- Aim of the exercise -
Up to and including the line with "Why this movie was taken", output the records exactly as they appear.

(Recorded data)
——
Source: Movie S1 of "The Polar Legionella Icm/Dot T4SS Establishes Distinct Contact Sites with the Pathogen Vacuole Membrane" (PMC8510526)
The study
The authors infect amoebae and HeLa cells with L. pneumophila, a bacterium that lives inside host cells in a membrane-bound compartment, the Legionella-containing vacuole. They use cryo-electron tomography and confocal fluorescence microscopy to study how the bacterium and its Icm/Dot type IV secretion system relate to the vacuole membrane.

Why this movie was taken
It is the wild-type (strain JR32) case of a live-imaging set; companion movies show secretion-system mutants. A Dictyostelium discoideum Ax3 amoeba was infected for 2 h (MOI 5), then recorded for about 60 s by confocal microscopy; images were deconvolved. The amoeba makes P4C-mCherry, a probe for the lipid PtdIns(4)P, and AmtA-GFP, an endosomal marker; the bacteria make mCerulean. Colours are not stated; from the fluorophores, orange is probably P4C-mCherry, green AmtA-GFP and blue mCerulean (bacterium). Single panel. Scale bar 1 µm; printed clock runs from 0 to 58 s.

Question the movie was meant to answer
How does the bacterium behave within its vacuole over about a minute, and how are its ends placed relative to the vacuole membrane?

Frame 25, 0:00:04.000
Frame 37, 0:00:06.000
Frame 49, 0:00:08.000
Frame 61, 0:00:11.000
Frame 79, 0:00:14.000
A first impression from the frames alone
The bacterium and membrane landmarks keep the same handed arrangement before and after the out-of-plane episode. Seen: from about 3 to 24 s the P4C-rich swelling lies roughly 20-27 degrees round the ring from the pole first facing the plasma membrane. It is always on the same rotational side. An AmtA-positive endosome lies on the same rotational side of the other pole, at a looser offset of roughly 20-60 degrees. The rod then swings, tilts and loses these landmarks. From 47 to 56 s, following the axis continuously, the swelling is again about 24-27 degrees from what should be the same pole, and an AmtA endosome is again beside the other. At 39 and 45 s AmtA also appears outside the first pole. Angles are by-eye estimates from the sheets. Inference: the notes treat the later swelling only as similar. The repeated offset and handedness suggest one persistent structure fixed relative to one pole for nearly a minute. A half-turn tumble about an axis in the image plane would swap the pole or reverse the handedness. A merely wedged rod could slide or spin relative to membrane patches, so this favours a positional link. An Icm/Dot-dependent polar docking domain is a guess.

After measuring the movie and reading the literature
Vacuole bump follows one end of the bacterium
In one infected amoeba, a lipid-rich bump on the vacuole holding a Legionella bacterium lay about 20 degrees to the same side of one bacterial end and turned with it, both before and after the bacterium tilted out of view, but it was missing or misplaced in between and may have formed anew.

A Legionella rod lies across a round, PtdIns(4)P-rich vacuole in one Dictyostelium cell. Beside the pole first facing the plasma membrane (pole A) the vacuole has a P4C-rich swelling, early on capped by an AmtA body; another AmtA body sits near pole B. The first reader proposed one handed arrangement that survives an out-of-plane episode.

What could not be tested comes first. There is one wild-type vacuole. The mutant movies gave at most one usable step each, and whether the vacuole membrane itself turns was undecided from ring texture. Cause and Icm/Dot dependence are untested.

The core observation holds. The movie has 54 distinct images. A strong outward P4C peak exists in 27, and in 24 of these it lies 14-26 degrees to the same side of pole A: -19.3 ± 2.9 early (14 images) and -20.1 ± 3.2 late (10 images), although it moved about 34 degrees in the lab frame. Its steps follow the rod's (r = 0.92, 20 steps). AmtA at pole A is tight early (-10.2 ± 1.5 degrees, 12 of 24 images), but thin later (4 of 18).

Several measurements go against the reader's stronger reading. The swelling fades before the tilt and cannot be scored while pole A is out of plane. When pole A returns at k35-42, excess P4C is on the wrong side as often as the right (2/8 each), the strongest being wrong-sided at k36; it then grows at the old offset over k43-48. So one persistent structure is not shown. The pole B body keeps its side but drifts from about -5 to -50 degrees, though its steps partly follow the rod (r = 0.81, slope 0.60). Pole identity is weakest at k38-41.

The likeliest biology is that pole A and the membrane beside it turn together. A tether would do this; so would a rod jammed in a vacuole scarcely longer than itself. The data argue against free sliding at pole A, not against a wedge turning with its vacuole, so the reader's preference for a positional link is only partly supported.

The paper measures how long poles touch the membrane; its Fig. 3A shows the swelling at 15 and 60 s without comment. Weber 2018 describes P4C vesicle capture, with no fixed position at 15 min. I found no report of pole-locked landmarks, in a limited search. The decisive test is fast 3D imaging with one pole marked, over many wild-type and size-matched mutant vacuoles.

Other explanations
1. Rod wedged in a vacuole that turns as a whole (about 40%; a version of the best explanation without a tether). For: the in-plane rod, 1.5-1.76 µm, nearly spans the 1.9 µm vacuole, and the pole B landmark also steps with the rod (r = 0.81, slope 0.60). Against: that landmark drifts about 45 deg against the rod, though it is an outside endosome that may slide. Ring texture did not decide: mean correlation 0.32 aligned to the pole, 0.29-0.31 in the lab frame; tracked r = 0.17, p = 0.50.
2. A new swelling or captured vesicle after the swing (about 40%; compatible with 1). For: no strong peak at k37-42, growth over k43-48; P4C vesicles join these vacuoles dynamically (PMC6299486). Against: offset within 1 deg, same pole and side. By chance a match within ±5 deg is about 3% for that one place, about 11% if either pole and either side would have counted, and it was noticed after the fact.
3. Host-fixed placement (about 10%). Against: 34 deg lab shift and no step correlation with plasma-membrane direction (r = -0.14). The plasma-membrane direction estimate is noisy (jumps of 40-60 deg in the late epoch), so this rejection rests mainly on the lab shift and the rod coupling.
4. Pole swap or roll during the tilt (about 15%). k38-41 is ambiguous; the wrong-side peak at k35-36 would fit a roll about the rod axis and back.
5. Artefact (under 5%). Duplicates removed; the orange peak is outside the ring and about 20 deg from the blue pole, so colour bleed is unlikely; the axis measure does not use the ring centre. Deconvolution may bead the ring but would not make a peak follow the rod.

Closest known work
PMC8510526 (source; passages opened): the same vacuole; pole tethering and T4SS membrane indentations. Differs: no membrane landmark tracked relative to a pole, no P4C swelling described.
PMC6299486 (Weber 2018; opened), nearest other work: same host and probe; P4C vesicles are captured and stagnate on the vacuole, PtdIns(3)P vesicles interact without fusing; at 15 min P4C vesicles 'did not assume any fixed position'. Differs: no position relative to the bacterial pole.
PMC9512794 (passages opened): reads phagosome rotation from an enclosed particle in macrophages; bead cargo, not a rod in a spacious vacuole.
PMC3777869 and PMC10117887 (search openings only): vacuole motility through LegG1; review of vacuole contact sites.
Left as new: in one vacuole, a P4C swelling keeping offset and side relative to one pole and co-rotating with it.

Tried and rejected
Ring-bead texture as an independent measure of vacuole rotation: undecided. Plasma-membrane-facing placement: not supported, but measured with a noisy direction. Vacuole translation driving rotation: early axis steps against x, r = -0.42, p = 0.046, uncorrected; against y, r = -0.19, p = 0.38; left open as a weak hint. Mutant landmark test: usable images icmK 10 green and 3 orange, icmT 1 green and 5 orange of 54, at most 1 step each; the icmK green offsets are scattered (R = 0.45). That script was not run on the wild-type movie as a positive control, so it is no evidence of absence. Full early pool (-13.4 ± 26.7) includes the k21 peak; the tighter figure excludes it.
——
- Task solution -
Source: Movie S1 of "The Polar Legionella Icm/Dot T4SS Establishes Distinct Contact Sites with the Pathogen Vacuole Membrane" (PMC8510526)
The study
The authors infect amoebae and HeLa cells with L. pneumophila, a bacterium that lives inside host cells in a membrane-bound compartment, the Legionella-containing vacuole. They use cryo-electron tomography and confocal fluorescence microscopy to study how the bacterium and its Icm/Dot type IV secretion system relate to the vacuole membrane.

Why this movie was taken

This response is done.